The method according to the embodiments shown in FIG. 1, FIG. 3a, FIG. 4, and FIG. 5 of the present disclosure may be applied to the processor or executed by the processor. The processor may be an integrated circuit chip and has a signal processing capability. In the implementation process, the steps of the above method may be completed by a hardware integrated logic circuit or software instructions in the processor. The processor may be a general-purpose processor, including a central processing unit (Central Processing Unit, CPU), a network processor (Network Processor, NP), and the like. Alternatively, the processor may be a digital signal processor (Digital Signal Processor, DSP), an application specific integrated circuit (Application Specific Integrated Circuit, ASIC), a field programmable gate array (Field Programmable Gate Array, FPGA), another programmable logic device, a discrete gate or transistor logic device, or a discrete hardware component. Various methods, steps, and logic block diagrams disclosed in the embodiments of the present disclosure may be implemented or performed. The general-purpose processor may be a microprocessor, or the processor may be any conventional processor. The steps of the method disclosed in the embodiments of the present disclosure may be directly embodied as being executed and completed by a hardware decoder processor, or may be executed and completed by a combination of hardware and software modules in the decoder processor. The software module may be located in a random access memory, a flash memory, a read-only memory, a programmable read-only memory or an electrically erasable programmable memory, a register, or another mature storage medium in the art. The storage medium is located in the memory, and the processor reads information from the memory and completes the steps of the above method in combination with the hardware thereof.

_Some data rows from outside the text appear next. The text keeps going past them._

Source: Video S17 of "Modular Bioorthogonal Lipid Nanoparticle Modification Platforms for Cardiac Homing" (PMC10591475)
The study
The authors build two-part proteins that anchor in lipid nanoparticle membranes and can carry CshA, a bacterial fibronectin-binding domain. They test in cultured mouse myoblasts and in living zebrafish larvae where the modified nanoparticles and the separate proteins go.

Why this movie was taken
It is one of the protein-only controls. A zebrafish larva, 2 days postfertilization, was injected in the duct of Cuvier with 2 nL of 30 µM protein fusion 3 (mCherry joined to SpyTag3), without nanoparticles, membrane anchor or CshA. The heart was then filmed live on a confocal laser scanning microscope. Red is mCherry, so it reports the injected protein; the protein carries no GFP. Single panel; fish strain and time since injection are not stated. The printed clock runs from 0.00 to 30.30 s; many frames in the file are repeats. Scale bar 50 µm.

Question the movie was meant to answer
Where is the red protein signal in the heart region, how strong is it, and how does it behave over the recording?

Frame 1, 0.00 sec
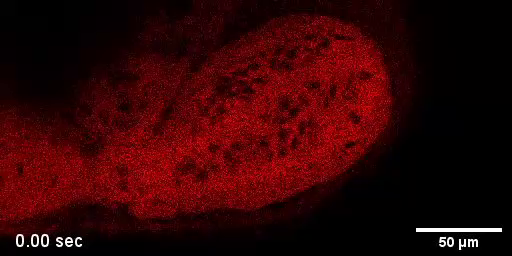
The heart of a 2-day zebrafish larva is a looped, two-chambered pump: blood from the paired ducts of Cuvier enters through the sinus venosus, the atrium fills and contracts, and the ventricle ejects it toward the gills and body. A thin endocardium lines each chamber inside a beating myocardium. Protein injected into the duct of Cuvier therefore reaches the heart directly with venous return. The fusion has neither a membrane anchor nor the fibronectin-binding CshA, so this control asks whether mCherry-SpyTag3 simply travels in plasma or lingers on the heart wall by itself.

At this moment the protein fills the blood space. mCherry is strong and fairly even through a broad, rounded chamber and the channel continuous with it, with a weaker, less sharply bounded region alongside, perhaps a neighbouring part of the heart lying partly out of focus. The many dark gaps, several micrometres across, are most likely blood cells, mainly erythrocytes, that exclude the protein and so stand out as shadows in labelled plasma. The chamber edge carries no obvious bright rim, so there is no sign of enrichment on the endocardium. The chamber looks well filled, but one frame cannot settle whether it is atrium or ventricle, or its phase in the beat.

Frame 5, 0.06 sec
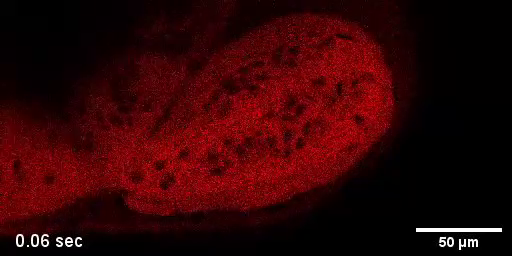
The heart is at the turn from filling to contraction: the chamber is still full, but its myocardium is beginning to draw in at the junction with the adjoining channel. There the lower edge moves inward by about 5 µm and leaves a sharper shoulder, while the free end advances by only about 1 µm, so filling has almost stopped. A neighbouring segment narrowing on its own remains possible until the next wall movement is seen.

Blood within the chamber has been rearranged. Near the junction, erythrocyte shadows now form a small group of distinct, rounded gaps where there had been fewer, blurrier ones. Cells are therefore moving through the plasma, but this one step does not let me match individuals, so I cannot say whether they entered from the channel or were pushed toward it. Their crisper outlines may mean slower flow here, since fast cells smear during a scan.

mCherry remains spread through the plasma with no bright rim on the wall, consistent with freely circulating protein.

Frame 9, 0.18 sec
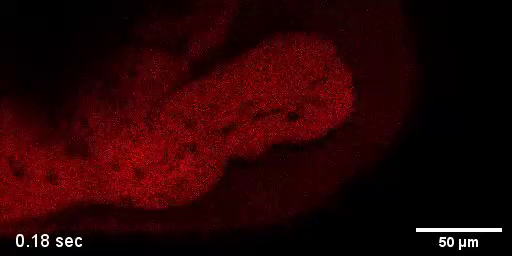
The chamber has gone into systole. Within about 0.12 s its myocardium pulls the wall in. The lower wall nearest the junction moves inward first, while the free end is still rounded; the free end then retracts by roughly 20 µm. Meanwhile, the segment beside the junction narrows and then bulges again beyond a notch. Blood squeezed from the free end may help refill it, although fresh inflow or heart movement through the optical plane could contribute.

Fewer erythrocyte shadows remain in the chamber, and some are drawn out along its long axis, as expected if flow has sped up. Two shadows in the adjoining channel move by no more than about 2 µm per 0.06 s between 0.06 and 0.18 s, so blood upstream has probably paused while the chamber contracts.

mCherry dims in the smaller chamber, probably because less blood lies in focus. The retreating wall leaves only faint diffuse signal behind and still shows no bright rim, so the protein moves with the plasma.

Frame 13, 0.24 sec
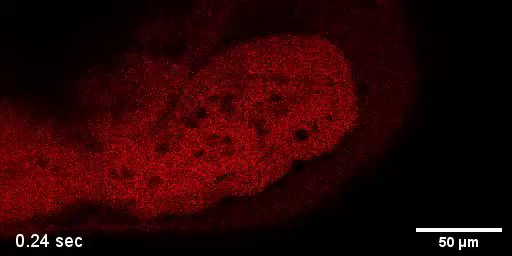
The chamber has swung from systole into filling. The lower wall, drawn in at 0.18 s, moves back out by roughly 20 µm, while the free end shifts by only about 2 µm, so the chamber regains volume mainly by widening. The notch has gone and the bulge beside the junction merges with the rest of the cavity. It was therefore probably a fold of contracting myocardium, not a fixed boundary. The wall nearest the junction pulled in first and bulged back first, as expected if a contraction wave runs from there to the free end.

Squeezing blood from the free end cannot alone explain this, since the whole blood space in view has grown by over a tenth; fresh blood has probably entered, perhaps through the channel. More than a dozen erythrocyte shadows, mostly rounded, replace the few drawn-out ones, suggesting cell entry and slower flow within the chamber. The two channel shadows no longer match, as expected if venous flow has restarted.

mCherry spreads with the expanding plasma and still leaves no bright rim on the wall.

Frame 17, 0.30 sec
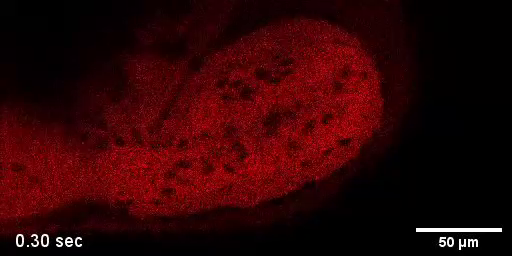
The chamber is still in diastole, and filling has now reached its free end. In 0.06 s the far wall moves out by about 15 µm and the upper wall by nearly 10 µm, while the lower wall near the junction, which re-expanded earlier, barely moves. Relaxation and refilling therefore follow the same order as contraction, junction first and free end last, which supports a wave along the myocardium. The scalloped lower wall also smooths out, as expected when inflowing blood stretches relaxed muscle.

Roughly twice as many erythrocyte shadows now occupy the chamber, including near the free end, so blood has probably entered rather than just shifted within it, although cells coming into focus may add to the count. The neighbouring region brightens too, with a dark strip, probably unlabelled wall, separating it from the chamber; it may be filling or moving into the optical plane.

mCherry remains even between the cells and shows no bright rim on the stretched wall, again behaving as plasma protein.

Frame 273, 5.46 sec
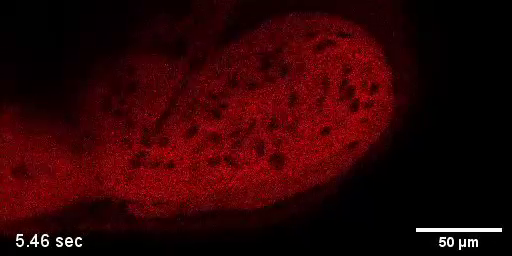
The heart has kept pumping steadily for about five seconds without the injected protein collecting on the wall. The latest beat repeats the order seen at the start: the myocardium at the junction pinches in first, the lower wall follows, the free end retracts last, and the junction end re-expands before it. Averaged over these seconds a beat takes about 0.34 s, close to 3 per second; 325 ms was reported for normal 2-day embryos [PMC3473062]. Contraction sweeping away from a wide channel that stays filled suggests an atrium fed by venous inflow, as in that work, where contraction begins at the inflow; the valves are not visible here.

Not every dark gap is a blood cell. One beside the lower wall of the free end recurs in beat after beat and travels with the wall, so it is probably an endocardial or other wall cell bulging into the lumen. Moving erythrocyte shadows also dot the neighbouring region, supporting a second blood space there.

mCherry remains strong in plasma; the dimming of about 2% in the channel is small beside beat-to-beat variation. No bright rim has built up on the wall, so this control still gives no sign of binding without CshA.

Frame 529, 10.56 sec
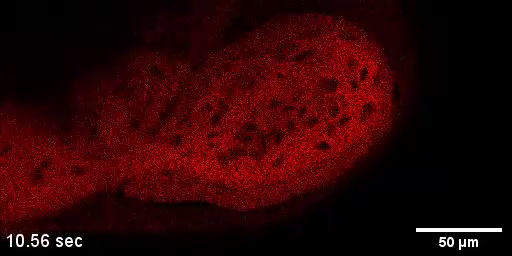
The heart keeps the same pumping pattern after about ten seconds, and the protein still behaves as a plasma label. The chamber is full, and its lower wall is just beginning to pinch beside the channel, as it did at 0.06 s. A beat still takes about 0.34 s. The chamber shrinks within about 0.12 s and refills more gradually, over about 0.2 s, as expected when active myocardial shortening alternates with relaxation and venous filling.

Erythrocyte shadows are again numerous but differently arranged, so blood cells continue to be mixed or exchanged between beats.

mCherry in the blood is about 4% weaker than at the start, a gradual dimming that could be bleaching or slight clearance. Just outside the lumen at the free end, small dark patches interrupt a faint haze; they return with the wall in each beat and are probably wall tissue that excludes the protein. The haze could be out-of-focus blood or a little protein in the pericardial space, and it has dimmed slightly too. With no bright rim either, free mCherry-SpyTag3 shows no sign of accumulating on the heart wall.

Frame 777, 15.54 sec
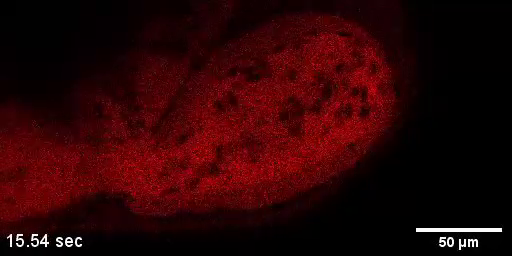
The inflow now looks pulsatile: venous blood slows as the chamber becomes full, pauses while it contracts and moves on when it refills. In the beat ending here, a small group of erythrocyte shadows in the channel slips back by a few micrometres just before the pinch, holds nearly the same place for about 0.12 s as the chamber shrinks, then is gone once the wall re-expands. The two shadows at 0.06 and 0.18 s paused at the same phase. The slight backward shift may be recoil of blood or movement of the channel itself; no large backward flow is visible there, which strengthens the reading of an atrium fed by the venous channel.

The beat still takes about 0.33 s and runs from junction to free end, so pumping has not slowed.

mCherry in the full chamber is about as strong as at 10.56 s, without a bright rim. The surrounding haze has not grown, and the free protein still behaves as plasma.

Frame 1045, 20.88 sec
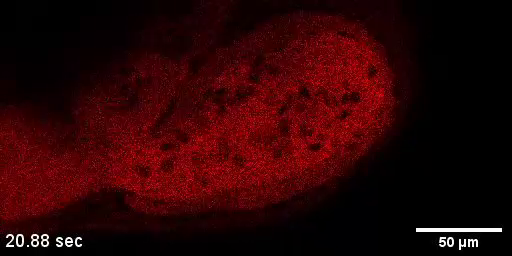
After about 21 seconds the heart is pumping with nearly the same rhythm and the same junction-to-free-end order, and the full chamber holds about as much mCherry-SpyTag3 signal as at 15.54 s. Since the start, however, signal in the venous channel has slipped by about 6 to 7%, and the haze outside the heart has dimmed at least as much. Bleaching or drift in detection fits such shared dimming at least as well as loss of protein from plasma.

Venous inflow again pauses and restarts. A small clump of erythrocyte shadows in the channel holds its place as the chamber contracts, seems to shift roughly 5 µm toward the chamber as the junction relaxes, then disappears during filling. This supports blood entering an atrium, if it is the same clump.

The faint haze around the chamber keeps the same outer limit when the wall retracts by about 20 µm, with a darker band, probably unlabelled myocardium, hugging the wall. The vacated space also stays equally bright while the chamber refills. Out-of-focus blood should change with the beat, so pericardial fluid with a little protein or background fluorescence now seems likelier. The wall still carries no bright rim.

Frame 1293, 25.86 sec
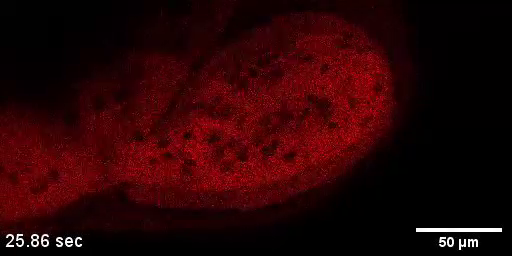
The heart keeps beating about every 0.33 s after about 26 seconds, and this cycle hints at where the chamber's blood goes. As the junction pinches, some two dozen erythrocyte shadows crowd toward the free end. About 0.06 s later the free end has shrunk and dimmed, with only a few shadows left, while those in the venous channel stay nearly in place. Most of this blood probably leaves through an outlet outside the optical plane, as expected for an atrium emptying into the ventricle. The junction meanwhile re-expands with a cluster of about ten cells, which could be fresh inflow or some blood pushed back from the free end.

mCherry varies between beats, but beneath that variation the blood has dimmed slowly, by roughly 8% since the start. Along the lower wall the signal is weaker than in the lumen and has fallen further, by about a fifth, so the curved blood space there probably slopes out of focus and the focus has drifted slightly. That is the opposite of wall enrichment, and the surrounding haze has not grown.

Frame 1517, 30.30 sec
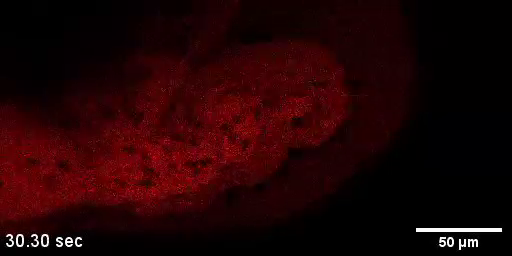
The atrium, as I read it, ends the recording at the turn from systole to filling, with its free end emptied and its junction end already refilling. In this last beat the junction pinches at 30.18 s while the free end is still full; by 30.24 s the order has reversed, and at 30.30 s the free end retracts further. Meanwhile, erythrocyte shadows near the junction increase. Shadows in the venous channel hold during the pinch, then seem to shift toward the chamber, favouring fresh inflow over blood pushed back.

The dimmer mCherry than at 25.86 s reflects this phase: the same chamber was comparably bright when full at 30.12 s. As the wall retracts, faint haze occupies the vacated crescent beyond a thin dark band, supporting pericardial fluid over out-of-focus blood.

Over 30 seconds, mCherry-SpyTag3 signal in plasma falls gradually by about 9 to 10%, and the haze falls by a similar fraction, so bleaching or detection drift is at least as likely as clearance. No bright wall rim appears. The free protein therefore shows no detectable cardiac binding here, although slower or weak accumulation could be missed.

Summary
The atrium, as I read this chamber, fills from a venous channel and empties by a contraction that starts at the channel junction and ends at the free end. The first beat shows this: pinching at 0.06 s, systole at 0.18 s, junction re-expanded by 0.24 s, free end refilled by 0.30 to 0.36 s. Most blood probably leaves for the ventricle through an outlet outside the optical plane. Later beats near 5, 10, 16, 21, 26 and 30 s repeat the order. Wall movement is regular throughout, one beat every 0.33 to 0.34 s, so about 91 beats at 3.0 per second, quickening by about 2% if anything. Each beat empties the chamber in about 0.12 s and refills it in about 0.2 s.

mCherry-SpyTag3 travels in plasma, with probable erythrocytes as moving shadows. Their number and arrangement change within each beat, as expected if blood is exchanged or mixed. A few dark gaps instead return with the wall in nearly every beat and are probably wall cells. At 30.30 s the atrium is dim mainly because its free end is emptied.

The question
The protein signal lies in blood within the chamber and venous channel, is weaker in the neighbouring blood space, and leaves a faint haze outside the wall. It is strong at 0.00 s, still clear when the chamber is full at 5.46 and 20.88 s, and moves with blood rather than staying on the wall, as 0.24 and 30.30 s show. No bright wall rim develops. A comparable view of the heart in Video S5, with coated nanoparticles, does show a bright chamber rim, so a strong rim would have been visible.

Matched for phase of the beat, the blood dims steadily by about 9 to 10% over 30 s. The haze dims by a similar fraction, and other films of the study also dim, so bleaching or detection drift is at least as likely as clearance. Blood beside the lower wall dims more, by about a fifth, which fits a small focus drift.

The movie answers location and short-term behaviour clearly, but strength only relatively. Slow or weak binding, and a matched comparison with CshA, remain untested.

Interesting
First, contraction and refilling both run from junction to free end, with a lag of about 0.1 s. This fits excitation spreading from the inflow, where pacemaker cells lie in zebrafish and where contraction starts at 2 days [PMC3473062]. I am fairly confident of the order but not of a speed, because distinct frames are 0.06 s apart and each is probably scanned line by line. Faster calcium or voltage imaging would test it.

Second, faint haze fills the crescent vacated by the wall at 0.24 and 30.30 s, beyond a thin dark band. Its outer limit hardly moves, and where it is uncovered it stays level while the chamber refills, which argues against out-of-focus blood. A little protein may have entered pericardial fluid, by leakage or during injection. Confidence is moderate; autofluorescence could contribute. Uninjected larvae, z-stacks and a larger tracer would help.

Third, erythrocyte shadows in the channel slow just before atrial contraction, pause during it and then move on, with only a few micrometres of backward shift. The inflow junction may narrow enough to limit reflux. Confidence is moderate, since individual cells are lost once filling is fast; labelled erythrocytes and high-speed velocimetry would test it.

The electronic device may further perform the methods described in the method embodiments shown in FIG. 1, FIG. 3a, FIG. 4, and FIG. 5 and implement the functions and beneficial effects of the methods described in the method embodiments described above, which are not described herein again.
Certainly, in addition to the software implementation, the electronic device of the present disclosure does not exclude other implementations, such as a logic device or a combination of software and hardware. That is, the execution body of the following processing procedure is not limited to each logic unit, and may also be a hardware or a logic device.
An embodiment of the present disclosure further provides a computer-readable storage medium. The computer-readable medium stores one or more programs that, when executed by an electronic device including a plurality of applications, cause the electronic device to perform the processes implemented in the method embodiments shown in FIG. 1, FIG. 3a, FIG. 4, and FIG. 5. To avoid repetition, details are not described herein again.
The computer-readable storage medium includes a read-only memory (abbreviated as ROM), a random-access memory (abbreviated as RAM), a magnetic disk, an optical disc, or the like.
Further, an embodiment of the present disclosure further provides a computer program product. The computer program product includes a computer program stored on a non-transitory computer-readable storage medium, where the computer program includes program instructions, when the program instructions are executed by a computer, the processes in the method embodiments shown in FIG. 1, FIG. 3a, FIG. 4, and FIG. 5 are performed. To avoid repetition, details are not described herein again.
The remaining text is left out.